#### Problem statement:
Find the line with "How does the" in the entries below. Repeat it, every following line, and the line with "Continued from: Frame 402, 30.0 min", exactly and with nothing added.

Records from a dataset:
■ ■ ■ ■ ■ ■ ■
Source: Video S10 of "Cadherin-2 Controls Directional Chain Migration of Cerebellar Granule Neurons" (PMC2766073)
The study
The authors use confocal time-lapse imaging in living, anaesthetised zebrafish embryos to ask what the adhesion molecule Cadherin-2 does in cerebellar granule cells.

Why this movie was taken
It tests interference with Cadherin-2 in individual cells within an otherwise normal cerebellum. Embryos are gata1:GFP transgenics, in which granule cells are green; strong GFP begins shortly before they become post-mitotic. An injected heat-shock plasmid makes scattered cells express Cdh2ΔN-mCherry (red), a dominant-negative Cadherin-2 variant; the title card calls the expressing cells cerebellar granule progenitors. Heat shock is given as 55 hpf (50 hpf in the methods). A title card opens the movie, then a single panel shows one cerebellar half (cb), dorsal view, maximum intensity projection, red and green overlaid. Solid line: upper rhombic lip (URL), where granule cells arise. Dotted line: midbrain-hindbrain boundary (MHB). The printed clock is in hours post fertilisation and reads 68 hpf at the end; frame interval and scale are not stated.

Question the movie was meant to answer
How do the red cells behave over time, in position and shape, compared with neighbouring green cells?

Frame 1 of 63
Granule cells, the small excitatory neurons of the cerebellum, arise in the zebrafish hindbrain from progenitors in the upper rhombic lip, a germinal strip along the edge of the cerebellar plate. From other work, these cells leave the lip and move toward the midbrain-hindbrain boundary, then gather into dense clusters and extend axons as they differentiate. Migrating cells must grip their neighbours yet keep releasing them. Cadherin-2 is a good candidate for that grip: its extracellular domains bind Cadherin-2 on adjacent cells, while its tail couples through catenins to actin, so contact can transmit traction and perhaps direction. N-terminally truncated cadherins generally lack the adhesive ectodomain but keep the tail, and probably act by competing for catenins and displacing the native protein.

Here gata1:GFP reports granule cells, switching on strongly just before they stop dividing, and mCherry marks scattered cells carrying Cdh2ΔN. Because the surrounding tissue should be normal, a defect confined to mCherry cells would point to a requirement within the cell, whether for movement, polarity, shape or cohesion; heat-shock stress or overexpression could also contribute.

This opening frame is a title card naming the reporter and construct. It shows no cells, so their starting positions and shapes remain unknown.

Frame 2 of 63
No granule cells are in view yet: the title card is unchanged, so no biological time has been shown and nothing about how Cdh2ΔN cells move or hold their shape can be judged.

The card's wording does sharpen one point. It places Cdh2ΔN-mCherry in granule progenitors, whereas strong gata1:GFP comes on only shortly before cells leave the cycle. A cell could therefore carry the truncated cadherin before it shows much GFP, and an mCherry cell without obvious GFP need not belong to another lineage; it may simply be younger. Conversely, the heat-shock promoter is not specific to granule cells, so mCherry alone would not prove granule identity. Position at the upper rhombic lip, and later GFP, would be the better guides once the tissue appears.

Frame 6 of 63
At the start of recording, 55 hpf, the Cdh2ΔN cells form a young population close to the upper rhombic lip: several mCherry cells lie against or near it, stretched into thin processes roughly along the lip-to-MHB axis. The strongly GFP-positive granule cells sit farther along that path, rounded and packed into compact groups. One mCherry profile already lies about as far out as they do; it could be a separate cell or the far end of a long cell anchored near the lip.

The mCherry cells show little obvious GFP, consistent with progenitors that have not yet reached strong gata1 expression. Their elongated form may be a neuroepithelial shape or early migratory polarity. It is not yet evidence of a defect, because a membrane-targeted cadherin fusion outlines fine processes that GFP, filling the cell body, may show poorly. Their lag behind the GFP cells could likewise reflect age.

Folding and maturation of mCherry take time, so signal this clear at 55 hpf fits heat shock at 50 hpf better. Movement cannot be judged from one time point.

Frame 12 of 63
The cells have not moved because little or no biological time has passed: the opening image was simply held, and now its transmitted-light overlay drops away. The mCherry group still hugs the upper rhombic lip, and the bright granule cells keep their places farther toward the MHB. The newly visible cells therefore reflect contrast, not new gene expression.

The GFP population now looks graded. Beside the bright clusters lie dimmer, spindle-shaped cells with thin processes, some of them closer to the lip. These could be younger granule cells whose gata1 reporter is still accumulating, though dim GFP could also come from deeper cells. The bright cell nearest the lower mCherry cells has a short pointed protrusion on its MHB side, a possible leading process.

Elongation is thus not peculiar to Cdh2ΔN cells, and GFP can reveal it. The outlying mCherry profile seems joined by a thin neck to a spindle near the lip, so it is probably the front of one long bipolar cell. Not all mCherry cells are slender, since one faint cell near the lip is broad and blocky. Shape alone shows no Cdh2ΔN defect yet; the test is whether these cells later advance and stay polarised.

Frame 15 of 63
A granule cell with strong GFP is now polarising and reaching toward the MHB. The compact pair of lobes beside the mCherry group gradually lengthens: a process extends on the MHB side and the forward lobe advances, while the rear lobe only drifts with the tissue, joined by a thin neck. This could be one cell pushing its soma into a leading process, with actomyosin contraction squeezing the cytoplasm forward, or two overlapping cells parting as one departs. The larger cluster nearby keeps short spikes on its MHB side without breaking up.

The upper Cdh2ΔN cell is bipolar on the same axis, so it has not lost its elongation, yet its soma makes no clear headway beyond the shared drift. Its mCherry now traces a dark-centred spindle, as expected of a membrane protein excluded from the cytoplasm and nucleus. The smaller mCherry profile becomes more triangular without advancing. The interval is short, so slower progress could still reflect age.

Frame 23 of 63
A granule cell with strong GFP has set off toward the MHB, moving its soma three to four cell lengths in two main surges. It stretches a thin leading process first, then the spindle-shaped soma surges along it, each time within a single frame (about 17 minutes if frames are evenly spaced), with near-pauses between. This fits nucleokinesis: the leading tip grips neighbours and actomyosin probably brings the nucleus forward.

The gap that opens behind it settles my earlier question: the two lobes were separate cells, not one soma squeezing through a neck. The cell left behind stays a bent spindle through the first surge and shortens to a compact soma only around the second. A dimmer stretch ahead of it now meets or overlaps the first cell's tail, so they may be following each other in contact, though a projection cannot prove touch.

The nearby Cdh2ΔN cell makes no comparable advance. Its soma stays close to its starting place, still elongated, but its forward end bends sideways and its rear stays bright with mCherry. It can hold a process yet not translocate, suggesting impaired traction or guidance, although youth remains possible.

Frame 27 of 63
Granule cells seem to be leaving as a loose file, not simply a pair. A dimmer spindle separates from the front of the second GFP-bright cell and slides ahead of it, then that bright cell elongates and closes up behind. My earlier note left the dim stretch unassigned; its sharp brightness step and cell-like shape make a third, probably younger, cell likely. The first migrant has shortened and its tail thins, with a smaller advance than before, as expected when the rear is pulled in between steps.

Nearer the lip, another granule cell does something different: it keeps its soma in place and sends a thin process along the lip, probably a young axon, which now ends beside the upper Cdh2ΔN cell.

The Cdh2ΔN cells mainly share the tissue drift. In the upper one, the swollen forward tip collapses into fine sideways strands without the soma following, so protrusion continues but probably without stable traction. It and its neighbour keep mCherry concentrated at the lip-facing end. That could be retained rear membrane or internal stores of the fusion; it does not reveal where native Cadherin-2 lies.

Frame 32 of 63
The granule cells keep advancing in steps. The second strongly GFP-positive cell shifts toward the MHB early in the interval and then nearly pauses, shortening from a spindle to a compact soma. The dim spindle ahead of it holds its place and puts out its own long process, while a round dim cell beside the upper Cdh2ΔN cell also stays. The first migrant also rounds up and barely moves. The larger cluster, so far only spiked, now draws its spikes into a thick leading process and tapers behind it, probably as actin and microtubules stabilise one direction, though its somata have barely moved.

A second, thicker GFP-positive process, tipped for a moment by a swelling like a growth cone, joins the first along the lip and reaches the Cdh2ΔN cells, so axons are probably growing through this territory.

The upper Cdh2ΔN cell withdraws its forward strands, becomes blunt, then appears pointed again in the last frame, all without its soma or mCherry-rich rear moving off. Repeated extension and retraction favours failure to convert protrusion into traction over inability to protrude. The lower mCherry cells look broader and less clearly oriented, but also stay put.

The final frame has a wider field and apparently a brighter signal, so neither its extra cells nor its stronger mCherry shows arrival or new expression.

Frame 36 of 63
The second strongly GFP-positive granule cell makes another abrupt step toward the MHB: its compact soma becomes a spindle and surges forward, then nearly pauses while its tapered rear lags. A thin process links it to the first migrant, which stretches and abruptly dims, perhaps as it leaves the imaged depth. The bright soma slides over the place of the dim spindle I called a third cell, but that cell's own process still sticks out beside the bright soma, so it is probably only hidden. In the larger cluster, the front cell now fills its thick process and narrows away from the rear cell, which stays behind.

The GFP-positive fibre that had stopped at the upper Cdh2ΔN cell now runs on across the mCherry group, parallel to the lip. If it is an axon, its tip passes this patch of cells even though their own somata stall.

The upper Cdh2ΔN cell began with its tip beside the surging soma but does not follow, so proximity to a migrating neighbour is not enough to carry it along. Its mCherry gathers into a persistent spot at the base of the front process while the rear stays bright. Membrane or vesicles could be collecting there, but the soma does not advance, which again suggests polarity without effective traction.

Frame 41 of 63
■ ■ ■ ■ ■ ■ ■
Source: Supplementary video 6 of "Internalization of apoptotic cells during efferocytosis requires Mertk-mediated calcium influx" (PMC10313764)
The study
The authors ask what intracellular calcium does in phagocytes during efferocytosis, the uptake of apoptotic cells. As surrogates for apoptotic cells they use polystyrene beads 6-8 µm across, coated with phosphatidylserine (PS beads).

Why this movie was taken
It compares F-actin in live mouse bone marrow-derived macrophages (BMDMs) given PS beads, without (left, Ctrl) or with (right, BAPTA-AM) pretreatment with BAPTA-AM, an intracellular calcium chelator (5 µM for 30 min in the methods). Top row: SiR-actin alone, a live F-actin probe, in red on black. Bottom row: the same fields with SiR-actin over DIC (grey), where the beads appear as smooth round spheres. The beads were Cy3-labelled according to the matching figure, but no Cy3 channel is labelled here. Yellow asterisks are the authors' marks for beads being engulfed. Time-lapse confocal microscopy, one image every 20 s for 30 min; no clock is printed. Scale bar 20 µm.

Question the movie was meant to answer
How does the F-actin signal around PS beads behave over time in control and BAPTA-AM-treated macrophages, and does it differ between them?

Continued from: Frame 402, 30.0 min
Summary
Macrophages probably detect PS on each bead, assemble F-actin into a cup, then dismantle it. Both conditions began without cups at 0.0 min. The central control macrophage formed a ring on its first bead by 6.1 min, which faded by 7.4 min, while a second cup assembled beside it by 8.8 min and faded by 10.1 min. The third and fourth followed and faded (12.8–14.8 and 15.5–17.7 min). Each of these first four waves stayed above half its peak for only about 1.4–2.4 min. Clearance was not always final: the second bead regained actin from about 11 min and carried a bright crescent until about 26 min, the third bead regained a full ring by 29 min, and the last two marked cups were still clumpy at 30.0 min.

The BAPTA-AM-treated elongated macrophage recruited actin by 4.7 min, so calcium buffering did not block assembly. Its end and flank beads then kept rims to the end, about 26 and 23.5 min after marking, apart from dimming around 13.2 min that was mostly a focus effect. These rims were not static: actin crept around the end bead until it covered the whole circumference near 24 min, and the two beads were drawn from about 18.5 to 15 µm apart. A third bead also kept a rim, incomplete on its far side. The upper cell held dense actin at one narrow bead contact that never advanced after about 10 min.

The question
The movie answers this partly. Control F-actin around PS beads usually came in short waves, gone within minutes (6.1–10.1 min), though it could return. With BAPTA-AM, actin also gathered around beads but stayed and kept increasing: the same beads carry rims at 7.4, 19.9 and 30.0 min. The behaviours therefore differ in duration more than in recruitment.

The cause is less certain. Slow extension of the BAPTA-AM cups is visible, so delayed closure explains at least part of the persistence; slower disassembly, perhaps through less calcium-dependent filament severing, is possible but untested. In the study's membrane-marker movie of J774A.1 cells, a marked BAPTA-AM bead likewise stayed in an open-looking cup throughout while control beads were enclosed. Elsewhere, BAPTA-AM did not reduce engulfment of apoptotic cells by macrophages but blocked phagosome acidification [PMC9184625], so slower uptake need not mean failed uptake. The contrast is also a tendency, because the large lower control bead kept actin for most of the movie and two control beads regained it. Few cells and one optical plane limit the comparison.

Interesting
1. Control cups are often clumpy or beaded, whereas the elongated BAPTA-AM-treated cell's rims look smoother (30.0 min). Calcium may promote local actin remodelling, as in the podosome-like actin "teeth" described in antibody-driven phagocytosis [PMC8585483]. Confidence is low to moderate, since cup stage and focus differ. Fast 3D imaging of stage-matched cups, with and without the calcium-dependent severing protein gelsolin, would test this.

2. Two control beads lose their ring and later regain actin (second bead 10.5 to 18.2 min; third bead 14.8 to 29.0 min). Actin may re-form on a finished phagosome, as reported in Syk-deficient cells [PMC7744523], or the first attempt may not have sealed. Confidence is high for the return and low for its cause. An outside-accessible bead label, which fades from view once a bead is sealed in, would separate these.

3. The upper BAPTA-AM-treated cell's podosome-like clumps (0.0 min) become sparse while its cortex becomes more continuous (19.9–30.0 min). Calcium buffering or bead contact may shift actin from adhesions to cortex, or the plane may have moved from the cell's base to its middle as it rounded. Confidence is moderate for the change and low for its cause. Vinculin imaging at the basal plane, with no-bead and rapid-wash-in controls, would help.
■ ■ ■ ■ ■ ■ ■
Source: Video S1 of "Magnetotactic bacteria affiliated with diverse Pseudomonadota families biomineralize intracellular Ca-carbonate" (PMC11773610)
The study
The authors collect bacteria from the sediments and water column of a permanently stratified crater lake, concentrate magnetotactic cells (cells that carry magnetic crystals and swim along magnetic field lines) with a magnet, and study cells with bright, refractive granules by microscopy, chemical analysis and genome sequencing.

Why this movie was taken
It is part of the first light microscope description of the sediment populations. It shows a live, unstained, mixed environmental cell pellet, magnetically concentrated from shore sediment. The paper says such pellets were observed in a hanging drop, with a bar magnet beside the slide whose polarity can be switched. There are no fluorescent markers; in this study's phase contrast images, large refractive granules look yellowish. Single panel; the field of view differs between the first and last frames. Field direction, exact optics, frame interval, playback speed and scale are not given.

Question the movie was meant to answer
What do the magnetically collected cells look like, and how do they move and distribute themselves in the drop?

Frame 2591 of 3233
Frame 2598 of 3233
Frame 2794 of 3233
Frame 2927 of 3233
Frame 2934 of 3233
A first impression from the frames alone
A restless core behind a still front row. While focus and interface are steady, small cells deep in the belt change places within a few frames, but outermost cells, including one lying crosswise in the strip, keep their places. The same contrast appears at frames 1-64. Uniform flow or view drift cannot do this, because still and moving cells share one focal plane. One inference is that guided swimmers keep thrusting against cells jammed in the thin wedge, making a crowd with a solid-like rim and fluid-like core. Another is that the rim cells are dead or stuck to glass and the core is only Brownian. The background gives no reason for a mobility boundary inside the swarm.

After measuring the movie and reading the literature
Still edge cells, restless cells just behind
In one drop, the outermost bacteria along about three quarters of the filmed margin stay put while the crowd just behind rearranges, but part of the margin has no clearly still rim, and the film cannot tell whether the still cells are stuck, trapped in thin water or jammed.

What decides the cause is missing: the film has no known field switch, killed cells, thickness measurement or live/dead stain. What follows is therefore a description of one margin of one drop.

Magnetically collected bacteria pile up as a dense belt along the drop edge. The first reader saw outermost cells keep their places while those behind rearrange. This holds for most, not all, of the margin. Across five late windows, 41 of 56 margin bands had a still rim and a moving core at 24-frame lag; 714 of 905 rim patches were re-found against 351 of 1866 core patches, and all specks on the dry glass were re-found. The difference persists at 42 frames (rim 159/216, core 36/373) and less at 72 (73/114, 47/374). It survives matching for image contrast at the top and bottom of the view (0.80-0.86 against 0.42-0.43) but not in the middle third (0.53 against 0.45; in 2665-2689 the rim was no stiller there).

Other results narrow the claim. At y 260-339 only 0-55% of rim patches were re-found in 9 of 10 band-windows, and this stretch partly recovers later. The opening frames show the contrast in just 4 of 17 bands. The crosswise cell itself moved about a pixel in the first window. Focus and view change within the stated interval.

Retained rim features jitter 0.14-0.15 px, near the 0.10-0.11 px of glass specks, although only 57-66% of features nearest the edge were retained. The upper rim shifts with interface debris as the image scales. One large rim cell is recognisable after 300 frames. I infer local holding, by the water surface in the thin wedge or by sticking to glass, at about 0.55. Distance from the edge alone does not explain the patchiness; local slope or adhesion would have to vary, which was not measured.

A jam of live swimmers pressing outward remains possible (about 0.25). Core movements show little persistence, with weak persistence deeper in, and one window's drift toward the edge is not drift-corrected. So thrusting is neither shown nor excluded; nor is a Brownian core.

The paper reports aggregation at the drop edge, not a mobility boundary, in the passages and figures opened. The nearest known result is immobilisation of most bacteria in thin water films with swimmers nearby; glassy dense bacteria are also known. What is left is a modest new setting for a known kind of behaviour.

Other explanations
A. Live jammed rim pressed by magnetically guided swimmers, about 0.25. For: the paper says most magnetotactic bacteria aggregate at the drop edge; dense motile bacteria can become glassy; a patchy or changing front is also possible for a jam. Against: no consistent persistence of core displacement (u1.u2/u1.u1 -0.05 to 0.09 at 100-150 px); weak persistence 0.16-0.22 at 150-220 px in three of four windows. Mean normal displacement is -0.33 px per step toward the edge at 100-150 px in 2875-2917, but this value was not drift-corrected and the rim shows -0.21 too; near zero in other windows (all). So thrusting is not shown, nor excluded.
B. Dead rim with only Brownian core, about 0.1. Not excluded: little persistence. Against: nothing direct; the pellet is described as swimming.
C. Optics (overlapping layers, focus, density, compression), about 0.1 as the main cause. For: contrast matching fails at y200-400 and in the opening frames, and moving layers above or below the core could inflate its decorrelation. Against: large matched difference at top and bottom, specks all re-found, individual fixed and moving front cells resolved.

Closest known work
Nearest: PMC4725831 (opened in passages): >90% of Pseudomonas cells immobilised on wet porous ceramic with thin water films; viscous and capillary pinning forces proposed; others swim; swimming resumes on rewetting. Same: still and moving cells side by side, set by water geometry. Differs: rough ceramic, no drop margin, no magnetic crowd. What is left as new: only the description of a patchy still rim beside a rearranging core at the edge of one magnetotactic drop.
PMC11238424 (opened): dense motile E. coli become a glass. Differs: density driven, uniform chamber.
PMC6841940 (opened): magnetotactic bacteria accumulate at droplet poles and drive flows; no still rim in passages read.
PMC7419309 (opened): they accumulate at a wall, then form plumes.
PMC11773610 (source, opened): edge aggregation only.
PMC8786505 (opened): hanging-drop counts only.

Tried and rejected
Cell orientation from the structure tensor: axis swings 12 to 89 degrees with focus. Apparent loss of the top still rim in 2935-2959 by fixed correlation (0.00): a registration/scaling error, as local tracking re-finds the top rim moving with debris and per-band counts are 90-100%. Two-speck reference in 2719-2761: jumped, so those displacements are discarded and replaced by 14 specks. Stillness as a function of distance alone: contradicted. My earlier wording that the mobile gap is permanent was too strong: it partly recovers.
■ ■ ■ ■ ■ ■ ■
#### Written reply:
How does the F-actin signal around PS beads behave over time in control and BAPTA-AM-treated macrophages, and does it differ between them?

Continued from: Frame 402, 30.0 min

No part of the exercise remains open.